New technology for screening for the presence of Barrett’s Oesophagus has been developed. The technology combines a device which allows for easy and accurate harvesting of the desired site with an improved diagnostic tool.

Market opportunity
Social factors and an ageing population are causing the global incidence of Barrett’s Oesophagus (Barrett’s) to increase. It is estimated that 10% of patients with recurrent gastroesophageal reflux disease (GORD) will progress to Barrett’s. This equates to approximately 1-2% of the population. It has been estimated that there are approximately one million people in the USA with diagnosed pre-cancerous Barrett’s.

Clinical Benefit
Current testing methods typically take 5 days and require to be conducted by experienced senior clinical staff plus dedicated pathology facilities; however results using this new technology can be obtained in twenty minutes via Enzyme-Linked Immunosorbent Assay (ELISA) techniques.

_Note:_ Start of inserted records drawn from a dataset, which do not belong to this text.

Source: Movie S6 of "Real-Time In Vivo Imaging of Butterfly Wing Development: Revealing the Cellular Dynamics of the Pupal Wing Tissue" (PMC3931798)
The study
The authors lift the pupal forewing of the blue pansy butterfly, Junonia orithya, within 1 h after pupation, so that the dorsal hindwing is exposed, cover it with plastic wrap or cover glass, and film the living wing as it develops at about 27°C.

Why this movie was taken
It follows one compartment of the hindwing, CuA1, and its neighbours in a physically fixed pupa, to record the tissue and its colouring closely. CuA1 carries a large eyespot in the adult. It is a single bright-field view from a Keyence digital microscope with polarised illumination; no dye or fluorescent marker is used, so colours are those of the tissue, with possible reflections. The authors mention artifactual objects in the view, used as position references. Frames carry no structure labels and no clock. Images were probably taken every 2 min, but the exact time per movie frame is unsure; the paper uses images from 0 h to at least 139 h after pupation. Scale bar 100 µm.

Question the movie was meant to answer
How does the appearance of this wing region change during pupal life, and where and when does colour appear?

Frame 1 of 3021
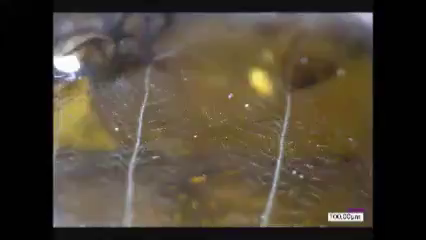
The pupal hindwing is a thin sac of two epithelial sheets, dorsal and ventral, with haemolymph between them and air-filled tracheae running along the vein spaces. Two tracheae stand out here because their gas reflects light, and they probably mark the veins bordering CuA1. Both narrow toward what is probably the distal wing margin. Fine, bright streaks beside them and across the compartment are probably tracheoles, which bring oxygen close to the epithelial cells.

In butterflies generally, signals from an organising centre near the middle of a compartment instruct surrounding cells early in pupal life. Some epithelial cells become scale and socket precursors; each scale cell later extends a flattened, cuticle-covered projection and makes pigment, usually only in the last days before emergence. The movie tests where and when that hidden plan becomes visible colour in CuA1, which carries a large eyespot in the adult.

The wing now appears to be in its early, unpigmented state: no eyespot rings and no scale rows can be seen between the tracheae. The epithelium is translucent, so the patchy warm tints probably come from underlying fat body and haemolymph rather than scale pigment. Absence of colour does not mean the cells are uncommitted.

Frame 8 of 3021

The sensitivity and specificity of the molecular markers have been demonstrated and offer an attractive alternative to the current biopsy technique; as well as being a potential tool for population screening or surveillance.

Summary of technology
  • Tissue harvesting device; designed and currently being prototyped
  • Device uses the more accessible nasal-gastro route
  • Allows for visual identification of Barrett’s affected tissue for greater clinical confidence
  • New, greatly simplified, diagnostic test that could be suitable for screening of Barrett’s Oesophagus.
  • Cost and time effective compared to existing methods
  • Can easily be performed by nursing staff
Prototypes are being developed and the testing methodology has been proven. SHIL is currently seeking commercial partners to develop the application to a commercial product.